Samson Occom was a native American who was less convinced that the
American Revolution was a good cause. He insisted that the war was the work of the
devil.

9. Writing revolution: Poetry, drama, fiction.

Jupiter Hammon (1711–1806?) and Phillis Wheatley (1753–1784) were two African
American poets that inaugurated the writing revolution. Hammon published a
broadside, Evening Thought: Salvation by Christ, With Penitential Cries, a series of
twenty-two quatrains, in 1760, and then a prose work, Address to the Negroe: In the
State of New York, in 1787. His poetry used to have the argument that black people
must reconcile themselves to the institution of slavery and his writings were towards
the white audience. We could say that Hammon and Wheatley´s poetry deferred to
white patrons and audience and subtly made a claim for dignity, even equality – that,
in short, combined Christian humility with a kind of racial pride.

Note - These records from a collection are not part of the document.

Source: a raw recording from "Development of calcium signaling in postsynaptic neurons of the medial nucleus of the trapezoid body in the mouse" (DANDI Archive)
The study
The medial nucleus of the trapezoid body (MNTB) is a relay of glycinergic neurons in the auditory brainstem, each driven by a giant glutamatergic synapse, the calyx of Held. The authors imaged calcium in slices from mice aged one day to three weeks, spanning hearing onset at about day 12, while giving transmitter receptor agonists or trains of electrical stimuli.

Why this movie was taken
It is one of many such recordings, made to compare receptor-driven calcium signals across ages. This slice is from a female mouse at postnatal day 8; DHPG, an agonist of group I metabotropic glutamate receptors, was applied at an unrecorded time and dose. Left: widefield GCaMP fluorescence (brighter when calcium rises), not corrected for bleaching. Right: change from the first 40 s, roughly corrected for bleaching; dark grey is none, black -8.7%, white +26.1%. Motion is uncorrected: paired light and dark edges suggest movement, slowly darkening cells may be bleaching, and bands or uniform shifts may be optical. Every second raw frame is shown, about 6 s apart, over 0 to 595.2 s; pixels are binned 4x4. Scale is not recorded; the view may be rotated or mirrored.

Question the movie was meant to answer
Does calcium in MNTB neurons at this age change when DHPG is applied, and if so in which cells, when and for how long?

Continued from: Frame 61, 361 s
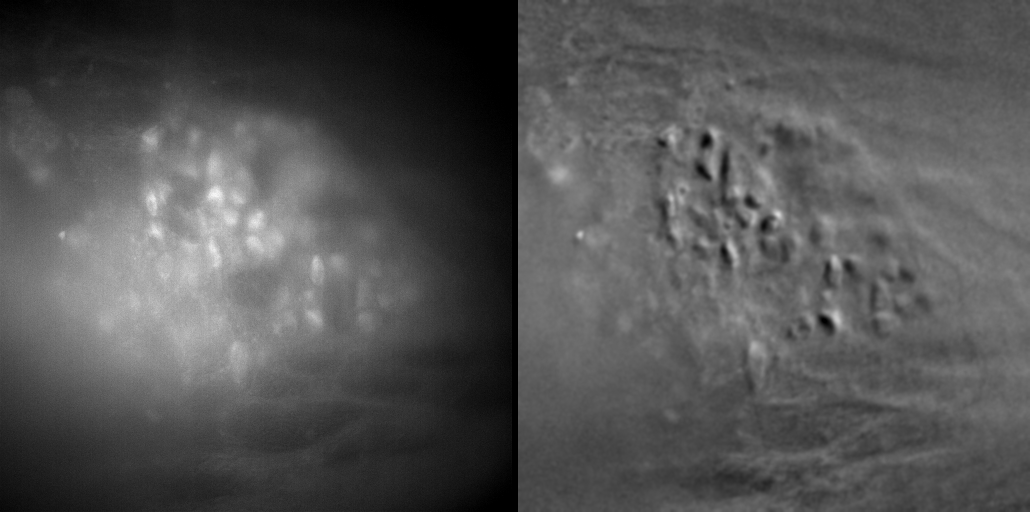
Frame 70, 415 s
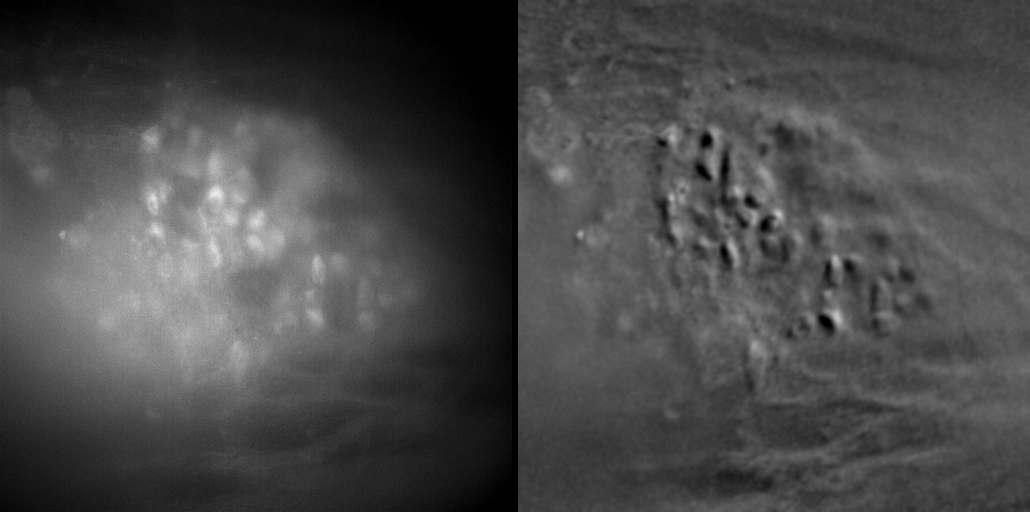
The MNTB neurons still show no calcium response of their own by 415 s. The added light fades slowly, from about 5% to 3% over the nucleus, with no recovery there; the swings in the faint tissue above and below are the marginal flicker. The somata keep the same light and dark sides, which deepen slightly as the slice goes on creeping, and none brightens as a whole cell.

The pale soma below the cluster now looks a little less distinct from its neighbours than at 361 s. A weak DHPG-driven calcium rise that is being cleared or desensitising could do this, but so could the cell leaving focus. Focus is the simpler reading, because other rounded outlines in the outlying tissue and the diffuse glow have become clearer over the same interval, while the small bright speck beside them has dimmed. The outlying patch itself stays light without clear gain, so the case for sustained signalling in either candidate is weaker, though not excluded.

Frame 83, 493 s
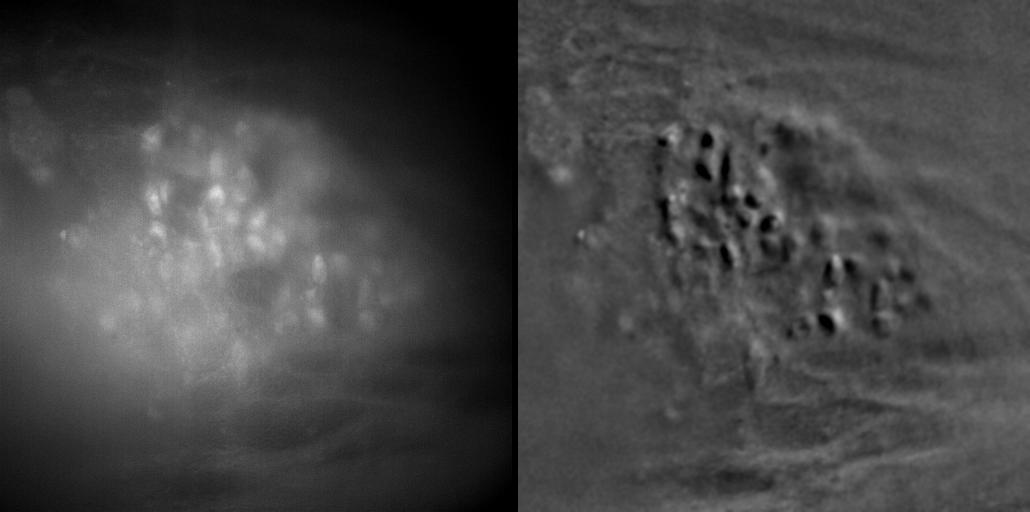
The MNTB neurons still show no calcium response of their own through 493 s: no soma brightens as a whole, and none flashes repeatedly, as cells with IP3-driven oscillations can. The last of the added light drains away, from about 3% to 1% over the nucleus. The slice keeps creeping at much the same pace, the dark sides of the somata deepen and many sharp somata go on losing contrast, so focus is changing as well as position.

The nucleus shows no shared elevation as the offset goes. That is weak evidence against a lasting rise, because the fading correction pulls each region toward baseline by the end of the recording. The pale soma below the cluster loses contrast and the outlying patch holds, while another rounded body in the diffuse glow becomes clearer. Opposite trends in different cells, with no common time, fit a moving focal plane better than one drug response.

If DHPG has reached these neurons, a quiet soma need not mean absent receptors. In other neurons, partly empty stores or low resting calcium can limit IP3-driven release without depolarisation, and that is a possibility here.

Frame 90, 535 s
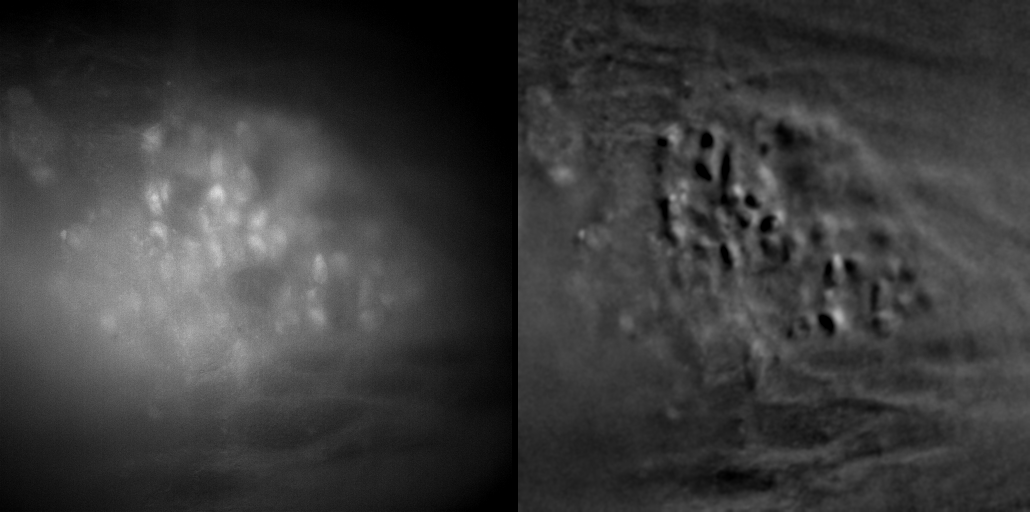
The MNTB neurons still show no calcium response of their own by 535 s. The nucleus drifts only from about 1% to baseline. The dips at 499 s and 535 s are largest above and below it, in the two marginal strips that have flickered together since before the lift, so they report neither late store release nor clearance of an earlier response. The nucleus stands out more at 535 s only because those strips fell. The dark sides of the somata go on deepening slightly as the slice creeps.

This keeps two optical effects apart: a brief flicker confined to the margins, which can take them below baseline, and the single long, even lift that has now gone from the nucleus.

A quiet soma would not rule out working receptors. At calyx synapses, postsynaptic metabotropic glutamate receptors can trigger endocannabinoid release that retrogradely suppresses transmission (earlier work cited in PMC7574661). Such signalling could be present here without a somatic calcium rise large enough to see, but this movie cannot test it.

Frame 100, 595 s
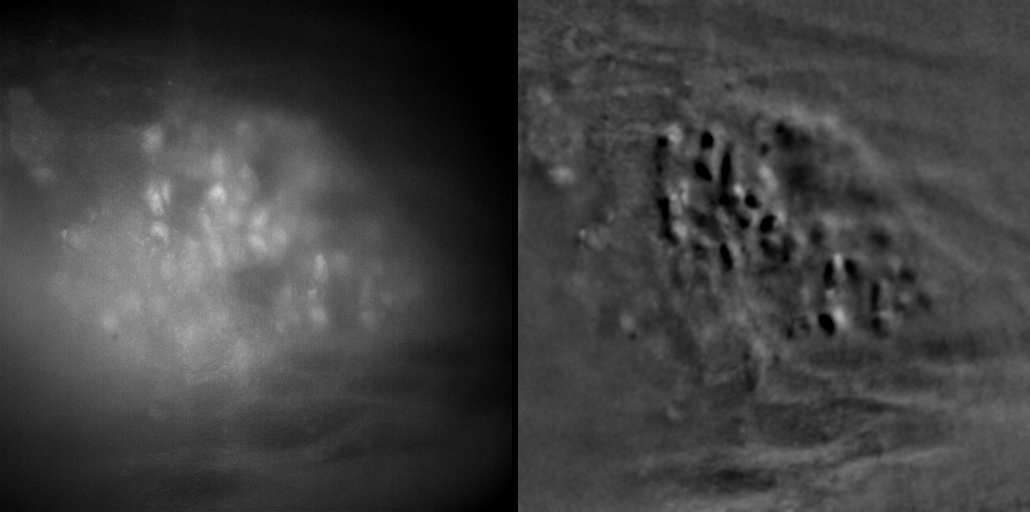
The MNTB neurons end the recording at 595 s without a convincing calcium response: no soma has brightened as a whole, and none has shown a rise and decay that would mark store release and clearance. The nucleus stays within about 1% of its corrected baseline, while the faint tissue above and below it dips at 541, 553 and 559 s with the marginal flicker. The slice is still creeping, so the somata's dark sides are deeper than before. The outlying patch holds its contrast, the pale soma below the cluster is near its starting contrast, and another rounded body in the glow is still becoming clearer, as cells crossing a moving focal plane would.

Strong, widespread DHPG-driven signalling in the visible cells is therefore unlikely within these ten minutes. A rise of about 3% of a soma's total signal over its surroundings, held through the period of added light, should have been visible in most cells. Weaker, very brief or slow rises, or one shared by cells and neuropil, could be lost to drift, 6 s sampling, the added light or the fading correction. Without a confirmed drug time and dose, or a stimulus here showing that these cells can respond, this silence cannot distinguish failed delivery, unresponsive cells, little group I receptor coupling to somatic calcium, or signalling that bypasses it.

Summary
MNTB principal neurons normally relay calyx of Held input as glycinergic inhibition. DHPG bypasses that fast synapse; in other neurons, group I receptors act through Gq and IP3 to release stored calcium.

At 0 s the neurons form two loose groups of GCaMP-bright somata. From about 54 s they develop paired light and dark edges, because the slice creeps slowly, and changes focus, for the rest of the recording. Between about 144 and 186 s the whole slice lightens; it then climbs slowly to about 16% over the nucleus near 306 s, begins to fall after 313 s, is halved by 337 s and drains to about 3% by 415 s. Bright and dim tissue gain almost the same absolute light, so this single long lift is probably not GCaMP reporting calcium. A separate flicker, confined to two strips at opposite margins, runs through the whole movie and makes the lift look as if it reverses every few seconds; over the nucleus it does not.

A pale soma below the cluster and an outlying patch become more distinct, but gradually and without following the lift, so refocusing is the likelier cause. No soma shows a convincing rise and decay.

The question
The movie answers this only partly. I saw no convincing DHPG-driven calcium rise in any identified MNTB neuron, so I can give neither a response onset nor a duration. The frames at 156, 253 and 361 s show this best: the light over the slice changes greatly while the somata keep displacement edges rather than brightening as whole cells. A soma-wide rise of about 3% of total signal over the surroundings, held through the lift, should have been visible in most cells.

The lift itself may show when the drug was there. Its fast start at about 150 s, plateau of some 165 s and fall from about 316 s look like solution arriving and washing out, and a recording of the same mouse given GABA and glycine shows the flicker but no such lift. A faintly fluorescent DHPG solution could cause it, but a change in bath or light path could too. If it does mark the drug, the neurons were exposed and stayed quiet at this resolution.

A strong, widespread response is unlikely. Weak, brief or few-cell responses remain possible, as does a small rise shared by cells and neuropil. With no recorded drug time, dose or positive control, the result does not show that P8 neurons lack group I receptor signalling.

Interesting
1. The slice-wide lift has the time course of a drug application but the spatial pattern of evenly added light. I am confident that it is mostly additive, and only moderately confident that it marks the drug. Averaging the field without checking this would give a false DHPG response of about 16%. Imaging the DHPG solution without tissue, or over a slice without GCaMP, would test this.

2. The neurons show no obvious spontaneous or synchronous transients. Loss of cochlear drive, or a poorly responsive slice, could explain this. I am fairly confident that events of a few percent lasting tens of seconds are absent from most visible cells, but 6 s sampling misses fast ones. Faster imaging, followed by glutamate or calyx stimulation, would test both explanations.

3. Rounded bodies well to the side of the cluster become clearer by 361 s and remain at 595 s. They could be neurons outside the main MNTB groups, or glia. The outlying patch gains contrast steadily from before the lift and keeps it after the lift has gone, so I am fairly sure the bodies are real and doubtful that they responded. Neuronal and astrocyte markers, motion-corrected volume imaging, and timed DHPG with and without mGluR1 and mGluR5 blockers would test this.

On the other hand, white poets, like Philip Freneau (1752–1832), Timothy Dwight
(1752–1817), and Joel Barlow (1754–1826) set out to explore and celebrate the new
republic in verse. Freneau was probably the most accomplished, he turned his
interests in a more political and less Anglophile direction. Dwight wrote much and
variously, including some attacks on slavery in both prose and verse. However, Joel
Barlow focused his works in patriotic poems, attacking the monarchism and
imperialism of Europe.

Another important fact is that the first American novel, The Power of Sympathy
(1789) by William Hill Brown (1765–1793) was published anonymously because it
deals with a contemporary scandal of incest and suicide. Other important novels
were Charlotte Temple (1794) by Susanna Haswell Rowson (1762–1824), and The
Coquette; or, The History of Eliza Wharton (1797) by Hannah Webster Foster (1758–
1840). It is important to mention that most of these works were written with moral
purpose. The only one writer that mentions different things at this time was Charles
Brockden Brown (1771–1810), using the rights of women, sensational elements
such as murder, insanity, sexual aggression, and preternatural events with brooding
explorations of social, political, and philosophical questions.